Чертова влюбленность.
– Ему больно? – спрашиваю зачем-то, глядя на синяки и мелкие порезы от стекла на лице Ильи, они тянутся сбоку головы и к самой скуле, видны из-под белого чистого бинта, пересекающего его лоб белой полосой.
Сразу же накатывают воспоминания о крови на его лице, о красной луже, растекающейся по снегу в свете фар, разбитой машины. Лучше об этом не думать, сразу начинает мутить. Но не от того, что кровь – это тошнотворно, а от страха, что это его кровь.
– Нет, он на сильных обезболивающих, но он все чувствует, можешь взять его за руку и даже поговорить.
– Я читала, что пациенты в коме слышат людей… ммм, снаружи.

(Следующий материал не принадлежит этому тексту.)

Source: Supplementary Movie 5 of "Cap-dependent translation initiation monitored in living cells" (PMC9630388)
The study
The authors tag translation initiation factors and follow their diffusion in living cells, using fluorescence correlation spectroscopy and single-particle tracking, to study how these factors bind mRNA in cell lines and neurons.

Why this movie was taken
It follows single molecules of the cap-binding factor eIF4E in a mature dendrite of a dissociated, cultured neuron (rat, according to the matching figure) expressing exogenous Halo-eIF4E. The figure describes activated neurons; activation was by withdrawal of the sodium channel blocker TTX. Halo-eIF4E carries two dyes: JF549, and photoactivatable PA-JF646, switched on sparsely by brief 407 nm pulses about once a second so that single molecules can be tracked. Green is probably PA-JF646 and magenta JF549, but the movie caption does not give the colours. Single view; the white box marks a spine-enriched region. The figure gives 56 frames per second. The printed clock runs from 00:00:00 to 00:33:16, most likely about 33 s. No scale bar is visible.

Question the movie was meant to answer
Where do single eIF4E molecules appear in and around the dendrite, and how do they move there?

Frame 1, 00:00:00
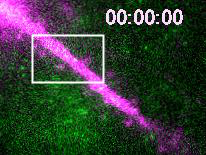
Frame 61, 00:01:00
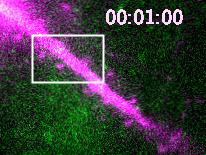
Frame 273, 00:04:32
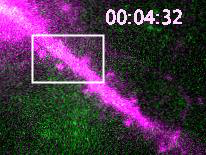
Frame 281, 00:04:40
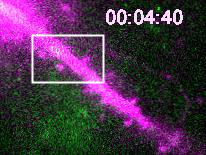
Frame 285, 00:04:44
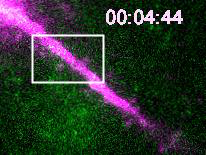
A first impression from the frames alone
One shaft site captures labelled molecules three times, the last arriving by slowing and locking in place. Seen: a PA-JF646 point sits here at the start (about 0.4 s), again from about 1.4 to 3 s with abrupt on and off (clear in frames 115 and 172), and again from about 12 to 20.6 s on the clock (clear in frame 742; later views rest on my denser notes). Before the third dwell a mobile spot moved outward by about a shaft's width and stopped there. Established: free eIF4E of this size would leave such a small area in milliseconds, and single dyes switch off in one step. Inference: a stationary landing site for eIF4E, such as a parked mRNA granule that accepts successive cap-binding proteins. The reuse is more telling than any single dwell, but a sticky structure would do the same, and dwell ends are limited by bleaching.

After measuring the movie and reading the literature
Two neighbouring stopping points, not one reused site
In one nerve-cell branch, three pauses of a labelled protein-synthesis factor that looked like one reused landing site fall on two points about half a micrometre apart; two of the three share a point as far as can be measured, and sticking or blinking could explain that as well as a parked messenger RNA.

The deciding tests of mechanism cannot be run here: there is no mRNA label, no Halo-alone or cap-mutant neuron, and only every fourth frame. What follows concerns three dwells in one dendrite.

All three stops are real: immobile green points with abrupt edges, at frames 1-25, 85-181 and 729 to about 1233, that is at least 0.45, about 1.7 and about 9.0 s. Two of three share a place. Fits put dwells 1 and 3 near (74.6, 59.2) and dwell 2 2.5-2.7 pixels away, about half a micrometre on my by-eye scale. The gap survives four fit windows, background subtraction and matched 7-frame blocks (2.70-2.95 pixels, 3 of 3 blocks), while blocks of dwell 3 lie a median 0.26 pixel from dwell 1, with one as far as 1.56. A sign control shows drift correction would widen the gap. I claim sameness of dwells 1 and 3 only to about 0.15 µm: one measurement put them 0.8 pixel apart. The paper's heat map shows two separate slow dots with the same offset.

The reader's own refutation, dwells at separate places, is thus met for dwell 2.

The arrival is not established. At frame 729 a spot is already at the site with another nearby, and mobile spots continue beside it. An approach-like chain occurs at 729, but also in 10 of 48 frames between 640 and 830. Capture and activation in place are both open.

Return to a place is not special to this dendrite's interior. Pairs of dwells within 2.7 pixels exceed a uniform null inside (4 against 0.29) and outside (5 against 0.22), and at least one other shaft point, near (101,87.5), is reused. With local crowding kept, two pairs within 1 pixel arise in up to 9% of runs. Repeats also appear in silenced and torin-1-treated neurons (3 of 3 movies scored), but those use other labelling and are not controls. The ARC movie was inconclusive.

A single cap exchange does not easily explain dwell 3: the paper's FCS residence is 0.373 s, against about 9 s. A contrast drop near frame 769 may mean a second dye, focus or overlap.

The nearest work is the source paper, which plots these positions as slow and says eIF4E clusters linger near spines. Stationary dendritic mRNA is known. Left over is that one of two adjacent points was occupied twice, about 12.6 s apart; I give a granule taking up successive eIF4E about 0.15-0.18. This is an ordinary, partly mistaken reading of plotted data.

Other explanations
For the dwell 1/3 point:
1. Non-specific sticky point or stuck label, about 0.35. For: repeats outside the visible dendrite. Against: immobile spots are 2-2.7 times denser inside; unlabelled thin processes may lie outside.
2. Parked mRNA or granule accepting successive eIF4E, about 0.18. For: shared place; near-static eIF4E on ARC mRNA in Fig. 6. Against: no mRNA label, 9 s hold, off-dendrite repeats.
3. Chance overlap of independent stops within a hotspot, about 0.17. A null that keeps local crowding (jitter 2 px) gives 2 or more pairs within 1 px in 9% of runs; jitter 3 px 3%, 5 px 1%. So chance is unlikely if stops are spread out, not excluded if they are locally crowded.
4. Immobile Halo-eIF4E oligomer with dyes activated in turn, about 0.15. For: the intensity drop. Against: dwell 3 is never brighter than dwell 2.
5. One fluorophore dark for about 12.6 s, about 0.15. For: same place. Against: long gap, possible two-level dwell 3.

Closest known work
PMC9630388 (source; passages and Figs 5, 6 opened) is nearest: same dendrite and molecule, slow clustered eIF4E plotted. Left over: that one of two adjacent points was occupied twice, about 12.6 s apart, which is not stated.
PMC8020670 (opened, passages): dendritic mRNAs mostly confined, about 6% of confined ones stationary; mRNA only, no eIF4E.
PMC10914971 (opened, passages): most dendritic mRNA granules confined to under 0.5 µm; no initiation factor.
PMC5744441 (abstract only): eIF4E granules in neuronal processes, not single-molecule arrivals.
Seven searches returned no report of successive eIF4E dwells at one dendritic site.

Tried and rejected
Drift as cause of the gap: rejected, with a sign control. Magenta display rescale near 565-569 creating dwell 3: rejected, dwell 3 starts at 729. Tying onsets to the activation pulse: no 56-frame rhythm detectable in the compressed movie, with no positive control, so not informative. Detector normalised to local noise replaced by absolute thresholds. At r 0.5 px no dendritic pair was found (0 against 0.01-0.06 expected), so I dropped an earlier claim of agreement within 50 nm. Movies 2-4 as activity controls: unusable. Movie 7: the one stationary ARC spot had bright eIF4E in 4.6% of frames, and the brightest recurrent eIF4E spot lay about 7 px away with panel registration unchecked; inconclusive.

– Слышат, и чувствуют эмоции и интонации, мозг улавливает это, даже если сознания нет. Многие врачи верят, что это может помочь пробуждению. Поговори с ним, заставь его мозги работать, глядишь, и проснется быстрей, – Глеб улыбается в конце и подмигивает мне. – Только, пожалуйста, в позитивном ключе. А то не захочет возвращаться, если тут его не ждут.
– Ты сам в это веришь? – испытующе гляжу на Горина.
– Верю, – уверенно, – оставлю вас ненадолго.
Когда он уходит, я возвращаю свой взгляд к Илье. Что ему сказать позитивного, если любая мысль про него и меня рано или поздно заходит в тупик. Он мне изменил, а я согласилась стать его женой. Я от него беременна, а он меня предал с другой.
Осторожно втискиваю руку в его большую безвольную ладонь, мне всегда так нравились его сильные длинные пальцы. Он умудрялся не только требовательно тыкать ими в монитор, заставляя перерисовывать мои смелые идеи в проектах, но дарить мне же ласку и нежность, когда касался моего тела, проводил по губам, прежде чем поцеловать.
– Привет, – вырывается из меня ужасная банальщина, аж стыдно. – Что тебе сказать позитивного? Мы выжили, это уже хорошо. И-и-и… с твоим ребенком тоже все в порядке, он там, наверное, поволновался внутри, но сейчас даже живот почти не болит.
Ровно в этот же момент низ живота прошивает колющим спазмом, будто его внутренний житель решил поддержать беседу. Это, конечно, бред, обычное совпадение, может, действие лекарств закончилось, но я кладу на него руку.
– Малыш передал тебе привет, – вырывается из меня нервное, и на мгновение мне кажется, что линия пульса на мониторе начала скакать чаще. Да нет, показалось.
– Боже мой, так сложно собраться с мыслями, – тру свой лоб. – Я… не знаю, как мне быть. Ты лежишь здесь, ни о чём не подозреваешь, а я… Не могу просто забыть, что ты предал меня, но и бросить тебя не могу. Мне кажется, это какой-то невообразимой подлостью.
На меня накатывают чувства и рвутся слова, которые я не могу остановить даже несмотря на то, что они совсем не позитивные.
– Я очень на тебя зла, Воронов. Я не понимаю, чего ты хочешь. Ты сделал мне предложение, чтобы прикрыть свой косяк? Это должно было быть по-мужски, сделал ребенка, женись? Так? Как это у вас, полигамных мужчин в голове укладывается? – пожимаю плечами. – А знаешь, что обидно? – опускаю взгляд на лицо, – я люблю тебя, идиота, и от этого еще больней. Мне было бы проще, если бы это было не так. Но увы… я тебя люблю. И это не выключается.
Боже, что я несу? Все, что накипело, если честно. Машинально поднимаю взгляд на монитор с его сердцебиением, внезапно очень хочется получить от Ильи какую-нибудь реакцию.
«Я люблю тебя больше жизни и хочу этого ребенка!» – всплывают в памяти его слова.
– Не знаю, верить ли тебе. Так что… придется проснуться и объясниться со мной лично, не люблю вот такие монологи, чувствую себя голой. Ты спишь, а я обнажаюсь до самого мяса. Это нечестно, Воронов! Вечно ты в позиции сверху, даже когда лежишь!